When he was just 43, David Adox, an account planner for a creative agency, was diagnosed with amyotrophic lateral sclerosis. ALS—or Lou Gehrig’s disease, as it’s sometimes called—is a neurological disease that attacks the body’s nerves, causing weakness and disabilities. People with ALS lose the ability to move all their muscles, and many eventually need support to breathe. The disease affects more than 12,000 people in the United States, and it is always fatal.
ALS progresses quickly. Within a month of diagnosis, Adox had to use a cane to walk; weeks later, he relied on a walker, and then a wheelchair. The fast advancement of the disease is one of the most difficult parts—not just for the people who have it, but for those who love them, too.
“In some way I’ve always been a caregiver for Dave, just because I feel like spouses are often that way with each other,” says Adox’s husband Danni Michaeli, who’s a psychiatrist. “His motor functioning is profoundly impaired. But his sensory functioning is completely normal…he can feel every itch. Every itch that you cannot scratch, somebody has to do that for you.”
Adox and Michaeli, who live together in South Orange, New Jersey with their one-year-old son Orion, shared their story with photographer Abby Kraftowitz, who began filming and photographing them in 2015. “I was inspired by their capacity to celebrate life and love in the face of this disease,” Kraftowitz says. “You enter their house, and you feel it everywhere. They created that for themselves.”

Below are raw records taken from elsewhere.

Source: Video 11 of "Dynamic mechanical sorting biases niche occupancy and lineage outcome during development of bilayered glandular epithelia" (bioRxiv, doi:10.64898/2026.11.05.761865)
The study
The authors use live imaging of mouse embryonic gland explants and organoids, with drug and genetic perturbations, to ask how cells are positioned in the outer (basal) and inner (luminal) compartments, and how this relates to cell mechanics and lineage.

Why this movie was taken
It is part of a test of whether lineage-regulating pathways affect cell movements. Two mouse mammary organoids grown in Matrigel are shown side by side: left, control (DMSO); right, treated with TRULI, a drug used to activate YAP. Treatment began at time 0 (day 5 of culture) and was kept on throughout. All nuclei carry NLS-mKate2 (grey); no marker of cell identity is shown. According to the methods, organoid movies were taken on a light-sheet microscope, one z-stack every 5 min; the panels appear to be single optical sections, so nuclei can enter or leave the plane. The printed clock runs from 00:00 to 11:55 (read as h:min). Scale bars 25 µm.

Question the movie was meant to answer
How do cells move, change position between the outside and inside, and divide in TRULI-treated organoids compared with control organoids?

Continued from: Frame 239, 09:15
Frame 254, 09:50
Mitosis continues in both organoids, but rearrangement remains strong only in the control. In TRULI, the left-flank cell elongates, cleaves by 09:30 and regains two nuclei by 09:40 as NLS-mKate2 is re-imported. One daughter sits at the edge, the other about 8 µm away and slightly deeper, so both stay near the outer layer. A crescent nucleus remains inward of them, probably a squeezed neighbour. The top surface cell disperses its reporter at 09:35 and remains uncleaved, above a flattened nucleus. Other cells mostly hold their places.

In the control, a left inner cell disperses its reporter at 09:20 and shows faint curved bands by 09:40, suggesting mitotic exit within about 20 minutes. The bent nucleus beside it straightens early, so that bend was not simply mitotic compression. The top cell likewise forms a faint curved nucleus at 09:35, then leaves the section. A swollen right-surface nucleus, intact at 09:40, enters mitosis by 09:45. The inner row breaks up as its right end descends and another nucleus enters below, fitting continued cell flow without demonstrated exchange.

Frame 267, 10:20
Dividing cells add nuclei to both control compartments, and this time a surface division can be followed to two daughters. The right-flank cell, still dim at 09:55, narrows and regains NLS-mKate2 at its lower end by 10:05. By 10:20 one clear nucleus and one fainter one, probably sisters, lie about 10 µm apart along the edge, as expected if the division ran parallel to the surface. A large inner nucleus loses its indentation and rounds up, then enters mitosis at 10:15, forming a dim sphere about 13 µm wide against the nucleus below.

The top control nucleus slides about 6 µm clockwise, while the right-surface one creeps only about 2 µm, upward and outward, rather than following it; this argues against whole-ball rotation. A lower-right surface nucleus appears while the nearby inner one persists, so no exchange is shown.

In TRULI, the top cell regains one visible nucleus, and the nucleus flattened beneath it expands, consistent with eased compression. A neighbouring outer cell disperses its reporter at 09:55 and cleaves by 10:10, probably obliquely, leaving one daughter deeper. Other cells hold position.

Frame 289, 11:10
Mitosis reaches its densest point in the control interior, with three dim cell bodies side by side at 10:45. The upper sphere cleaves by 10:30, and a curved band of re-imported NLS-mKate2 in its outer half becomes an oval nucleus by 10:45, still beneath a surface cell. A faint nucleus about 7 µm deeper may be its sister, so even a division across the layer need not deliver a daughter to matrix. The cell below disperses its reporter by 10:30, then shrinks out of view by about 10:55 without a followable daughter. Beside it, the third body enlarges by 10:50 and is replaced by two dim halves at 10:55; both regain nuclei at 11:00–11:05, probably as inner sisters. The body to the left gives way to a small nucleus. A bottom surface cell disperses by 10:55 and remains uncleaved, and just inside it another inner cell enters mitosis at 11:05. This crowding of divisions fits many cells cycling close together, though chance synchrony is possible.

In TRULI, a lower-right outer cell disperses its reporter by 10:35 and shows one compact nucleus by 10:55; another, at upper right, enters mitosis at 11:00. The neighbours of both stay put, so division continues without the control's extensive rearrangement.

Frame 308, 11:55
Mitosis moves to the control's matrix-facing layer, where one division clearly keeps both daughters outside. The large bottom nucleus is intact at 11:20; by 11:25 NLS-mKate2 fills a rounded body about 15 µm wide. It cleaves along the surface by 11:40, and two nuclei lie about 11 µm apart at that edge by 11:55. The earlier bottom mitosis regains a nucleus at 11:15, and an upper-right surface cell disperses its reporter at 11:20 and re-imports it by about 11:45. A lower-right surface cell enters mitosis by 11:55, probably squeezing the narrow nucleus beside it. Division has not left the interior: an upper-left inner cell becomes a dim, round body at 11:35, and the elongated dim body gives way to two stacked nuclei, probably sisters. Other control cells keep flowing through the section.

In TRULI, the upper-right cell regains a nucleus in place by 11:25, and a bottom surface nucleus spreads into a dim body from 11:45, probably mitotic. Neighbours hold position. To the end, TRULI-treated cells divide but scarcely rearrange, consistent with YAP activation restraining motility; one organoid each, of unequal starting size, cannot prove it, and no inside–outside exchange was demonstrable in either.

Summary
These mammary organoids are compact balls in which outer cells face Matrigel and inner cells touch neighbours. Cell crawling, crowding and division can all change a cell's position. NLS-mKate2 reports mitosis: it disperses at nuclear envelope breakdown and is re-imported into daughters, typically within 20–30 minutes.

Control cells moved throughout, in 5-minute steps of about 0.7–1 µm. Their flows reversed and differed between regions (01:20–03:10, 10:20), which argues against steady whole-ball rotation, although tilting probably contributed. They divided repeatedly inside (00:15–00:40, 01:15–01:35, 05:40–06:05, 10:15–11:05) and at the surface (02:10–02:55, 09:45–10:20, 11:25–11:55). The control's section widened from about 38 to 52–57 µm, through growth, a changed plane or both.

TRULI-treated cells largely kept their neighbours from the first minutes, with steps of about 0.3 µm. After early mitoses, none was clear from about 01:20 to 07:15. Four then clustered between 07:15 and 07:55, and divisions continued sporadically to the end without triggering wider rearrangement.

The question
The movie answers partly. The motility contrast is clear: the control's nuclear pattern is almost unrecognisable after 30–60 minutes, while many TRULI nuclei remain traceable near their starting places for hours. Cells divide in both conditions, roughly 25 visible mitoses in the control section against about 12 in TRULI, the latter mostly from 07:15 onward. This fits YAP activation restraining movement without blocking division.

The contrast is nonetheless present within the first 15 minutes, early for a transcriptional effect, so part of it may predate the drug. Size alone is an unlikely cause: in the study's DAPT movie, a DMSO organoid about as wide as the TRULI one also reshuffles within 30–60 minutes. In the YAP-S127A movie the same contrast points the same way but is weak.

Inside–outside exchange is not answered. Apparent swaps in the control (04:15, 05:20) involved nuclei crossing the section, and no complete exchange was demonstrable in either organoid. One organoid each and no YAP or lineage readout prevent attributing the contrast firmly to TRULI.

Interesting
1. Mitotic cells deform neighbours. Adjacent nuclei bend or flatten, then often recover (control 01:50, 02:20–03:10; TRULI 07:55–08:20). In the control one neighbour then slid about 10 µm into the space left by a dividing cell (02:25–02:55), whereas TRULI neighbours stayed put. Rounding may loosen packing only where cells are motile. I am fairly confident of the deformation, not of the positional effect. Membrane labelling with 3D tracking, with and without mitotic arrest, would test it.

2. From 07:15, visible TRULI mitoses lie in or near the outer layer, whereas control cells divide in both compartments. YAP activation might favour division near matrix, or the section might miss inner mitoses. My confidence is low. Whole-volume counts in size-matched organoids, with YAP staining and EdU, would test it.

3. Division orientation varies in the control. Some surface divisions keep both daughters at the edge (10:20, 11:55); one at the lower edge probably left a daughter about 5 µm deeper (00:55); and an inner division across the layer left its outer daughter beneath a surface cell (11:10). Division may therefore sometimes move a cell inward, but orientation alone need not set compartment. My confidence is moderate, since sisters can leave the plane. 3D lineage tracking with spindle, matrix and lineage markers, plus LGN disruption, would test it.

Despite his illness, Adox remains positive. “Things happen in life to everybody, but you have a choice in how you want to tell the story of those events,” he says. “I think that’s the most powerful tool to have as a person: to know that you’re able to create the story of you. It’s not just given to you by what happens.”
Since the filming of this video, Adox’s situation has progressed. He now can only use his eyes to communicate, and his vision is declining.